El “dogma” del amor a los pobres

  Mounier en una carta a R. Garaudy le decía:

         “Mi Evangelio es el evangelio de los pobres. Jamás nada me hará alegrarme de lo que pueda dividir al mundo y a la esperanza de los pobres. Sé que esto no es política, pero es un primer paso en toda política, y una razón suficiente para rechazar a ciertos políticos”[1].

         El amor a los pobres nos define como cristianos. Nadie se puede escabullir ante esta realidad insoslayable. Cristo manifestó su preferencia por ellos, y aquellos que nos consideramos sus seguidores no nos cabe otra opción que la de mirar con amor misericordioso a los pobres, en los que vemos a Cristo, quien manifestó su identificación con ellos: “aquello que hagáis a uno de estos, me lo hacéis a mí” (Cf. Mt 25,40).

         “Mirad que tenéis hermanos necesitados, y quien no los tiene por hermanos, no tenga a Dios por Padre, del cual se dice: Padre Nuestro” (San Juan de Ávila)

         San Vicente de Paúl a las Hijas de la Caridad: “No debéis olvidar que los pobres son nuestros dueños; tenemos que amarlos y obedecerles”

         “Hombre cerrado en sí mismo, que come y bebe y no piensa en los demás; el hombre encerrado dentro de las solas dimensiones del tiempo, obtuso en lo tocante a las necesidades de otros; el que no le interesa si se trata de Dios  o del prójimo; el hombre que habla de derechos, pero que es insensible a los deberes; el hombre que se considera justo y seguro de sí”[2].

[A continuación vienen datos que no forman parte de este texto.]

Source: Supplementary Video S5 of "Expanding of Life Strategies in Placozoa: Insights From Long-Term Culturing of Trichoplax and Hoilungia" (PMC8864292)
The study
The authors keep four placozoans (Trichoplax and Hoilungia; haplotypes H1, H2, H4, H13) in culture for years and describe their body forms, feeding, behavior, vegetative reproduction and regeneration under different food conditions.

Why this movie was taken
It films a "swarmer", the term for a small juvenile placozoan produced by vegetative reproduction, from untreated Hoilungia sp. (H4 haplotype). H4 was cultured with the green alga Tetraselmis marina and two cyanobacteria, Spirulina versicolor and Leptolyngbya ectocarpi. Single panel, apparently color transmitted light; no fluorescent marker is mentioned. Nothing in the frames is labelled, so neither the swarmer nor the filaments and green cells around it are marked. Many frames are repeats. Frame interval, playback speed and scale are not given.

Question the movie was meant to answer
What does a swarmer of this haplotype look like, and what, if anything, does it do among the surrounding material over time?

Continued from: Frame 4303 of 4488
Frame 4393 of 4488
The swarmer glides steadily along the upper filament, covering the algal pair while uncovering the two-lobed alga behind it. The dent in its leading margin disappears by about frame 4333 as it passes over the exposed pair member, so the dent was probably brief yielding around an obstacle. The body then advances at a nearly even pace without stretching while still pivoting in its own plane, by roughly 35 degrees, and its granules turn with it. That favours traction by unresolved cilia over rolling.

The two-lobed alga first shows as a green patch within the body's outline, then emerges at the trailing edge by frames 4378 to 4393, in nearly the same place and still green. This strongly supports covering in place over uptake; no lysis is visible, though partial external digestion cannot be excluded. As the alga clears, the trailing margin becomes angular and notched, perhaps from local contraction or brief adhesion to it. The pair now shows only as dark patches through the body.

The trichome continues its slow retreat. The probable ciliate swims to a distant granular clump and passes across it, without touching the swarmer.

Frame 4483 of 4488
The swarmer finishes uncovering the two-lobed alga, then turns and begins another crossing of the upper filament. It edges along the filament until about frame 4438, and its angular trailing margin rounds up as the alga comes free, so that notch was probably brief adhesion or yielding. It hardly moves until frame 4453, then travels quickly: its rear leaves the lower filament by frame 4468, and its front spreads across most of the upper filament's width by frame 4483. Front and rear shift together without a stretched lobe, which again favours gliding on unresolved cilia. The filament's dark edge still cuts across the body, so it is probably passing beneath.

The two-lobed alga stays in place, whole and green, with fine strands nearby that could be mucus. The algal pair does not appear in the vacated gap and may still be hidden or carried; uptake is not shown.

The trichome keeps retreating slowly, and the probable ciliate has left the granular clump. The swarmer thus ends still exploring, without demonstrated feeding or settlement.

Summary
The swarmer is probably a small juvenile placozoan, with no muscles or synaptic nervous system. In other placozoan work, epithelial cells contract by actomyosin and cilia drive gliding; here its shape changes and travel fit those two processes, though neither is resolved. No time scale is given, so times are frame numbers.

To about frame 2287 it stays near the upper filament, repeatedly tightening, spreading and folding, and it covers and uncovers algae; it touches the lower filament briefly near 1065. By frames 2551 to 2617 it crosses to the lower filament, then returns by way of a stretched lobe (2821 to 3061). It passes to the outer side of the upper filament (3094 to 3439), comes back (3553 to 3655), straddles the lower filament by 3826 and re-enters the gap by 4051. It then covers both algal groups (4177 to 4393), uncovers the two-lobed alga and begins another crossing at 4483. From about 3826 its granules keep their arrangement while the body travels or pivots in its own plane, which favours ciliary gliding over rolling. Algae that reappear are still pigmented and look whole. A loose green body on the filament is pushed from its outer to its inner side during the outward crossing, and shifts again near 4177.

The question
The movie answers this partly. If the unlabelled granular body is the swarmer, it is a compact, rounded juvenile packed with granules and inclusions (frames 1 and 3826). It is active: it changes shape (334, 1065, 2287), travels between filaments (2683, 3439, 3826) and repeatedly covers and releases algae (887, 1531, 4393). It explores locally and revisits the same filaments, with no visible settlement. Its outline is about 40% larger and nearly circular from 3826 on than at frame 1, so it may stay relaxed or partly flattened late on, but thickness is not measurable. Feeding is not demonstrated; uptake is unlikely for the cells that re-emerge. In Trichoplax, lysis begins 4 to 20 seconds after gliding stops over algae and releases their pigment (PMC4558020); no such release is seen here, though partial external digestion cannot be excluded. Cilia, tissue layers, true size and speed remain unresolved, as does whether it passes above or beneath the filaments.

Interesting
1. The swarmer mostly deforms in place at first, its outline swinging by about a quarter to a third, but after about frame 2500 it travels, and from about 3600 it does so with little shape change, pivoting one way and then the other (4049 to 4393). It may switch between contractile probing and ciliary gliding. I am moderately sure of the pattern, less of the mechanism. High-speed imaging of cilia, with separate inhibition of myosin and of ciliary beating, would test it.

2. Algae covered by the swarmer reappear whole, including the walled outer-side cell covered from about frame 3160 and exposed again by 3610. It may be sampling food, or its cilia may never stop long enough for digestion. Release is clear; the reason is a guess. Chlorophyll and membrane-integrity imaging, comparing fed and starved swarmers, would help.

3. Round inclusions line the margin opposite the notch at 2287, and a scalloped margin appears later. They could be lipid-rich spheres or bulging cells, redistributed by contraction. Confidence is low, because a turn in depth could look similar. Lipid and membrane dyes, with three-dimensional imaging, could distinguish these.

         “La frecuencia y la intensidad del deseo de compartir, de dar y sacrificarse no son tan sorprendentes si consideramos las condiciones de la existencia de la especie humana. Lo sorprendente es que esta necesidad se haya reprimido tanto que el egoísmo se ha vuelto la regla en las sociedades industriales (y en muchas otras), y la solidaridad, la excepción; pero paradójicamente, este mismo fenómeno es causado por la necesidad de unión. Una sociedad cuyos principios son la adquisición, el lucro y la propiedad produce un carácter social orientado a tener, y después de que se establece la pauta dominante, nadie desea ser un extraño, o un paria; para evitar este riesgo, todo el mundo se adapta a la mayoría, que sólo tiene en común el antagonismo mutuo”[3].

          En la lógica del mundo de las cosas cuanto más das menos te queda. En cambio, en la lógica del Reino, en la lógica de Dios, cuanto más das más creces: “… mi espíritu que más se acrecienta cuanto más lo reparto”[4].

          “A ti mismo te aprovecha lo que dieres al necesitado; para ti mismo aumenta lo que disminuye tu hacienda. Te alimenta a ti el pan que dieres al pobre, porque quien se compadece del pobre se sustenta a sí mismo de los frutos de su humanidad. La misericordia se siembra en la tierra y germina en el cielo. Se planta en el pobre y se multiplica delante de Dios”[5].

         Sólo se tiene lo que se da, sólo se encuentra lo que se pierde, sólo germina lo que se entierra.

         Darlo todo es tenerlo todo.

          Los míseros, los pobres buscan agua y no la hay,

          su lengua de sed está reseca.

          Yo, el Dios de Israel, no los abandonaré (Is 41,17).

 

ACTUALIDAD CATÓLICA

 

[1] En DOMINGO MORATALLA, A., Un humanismo del siglo XX: el personalismo, Ed. Cincel, Madrid, 1986, p.93.

[2] Cf. GIORDANO CABRA, P., Amarás con todas tus fuerzas (pobreza), Sal Terrae, Santander 1982, p.82-83.

[3] FROMM, E., El arte de amar, Ed. Paidós, Barcelona, 1984,  pp.107-108.

[4] UNAMUNO, M., Diario íntimo, Alianza Editorial, Madrid, 1983, p.157.

[5] SAN AMBROSIO, en SIERRA BRAVO, R, Doctrina social y económica de los padres de la Iglesia, Cia, Bibliografica Española, SA, Madrid 1967,n.1391, pp.677‑8.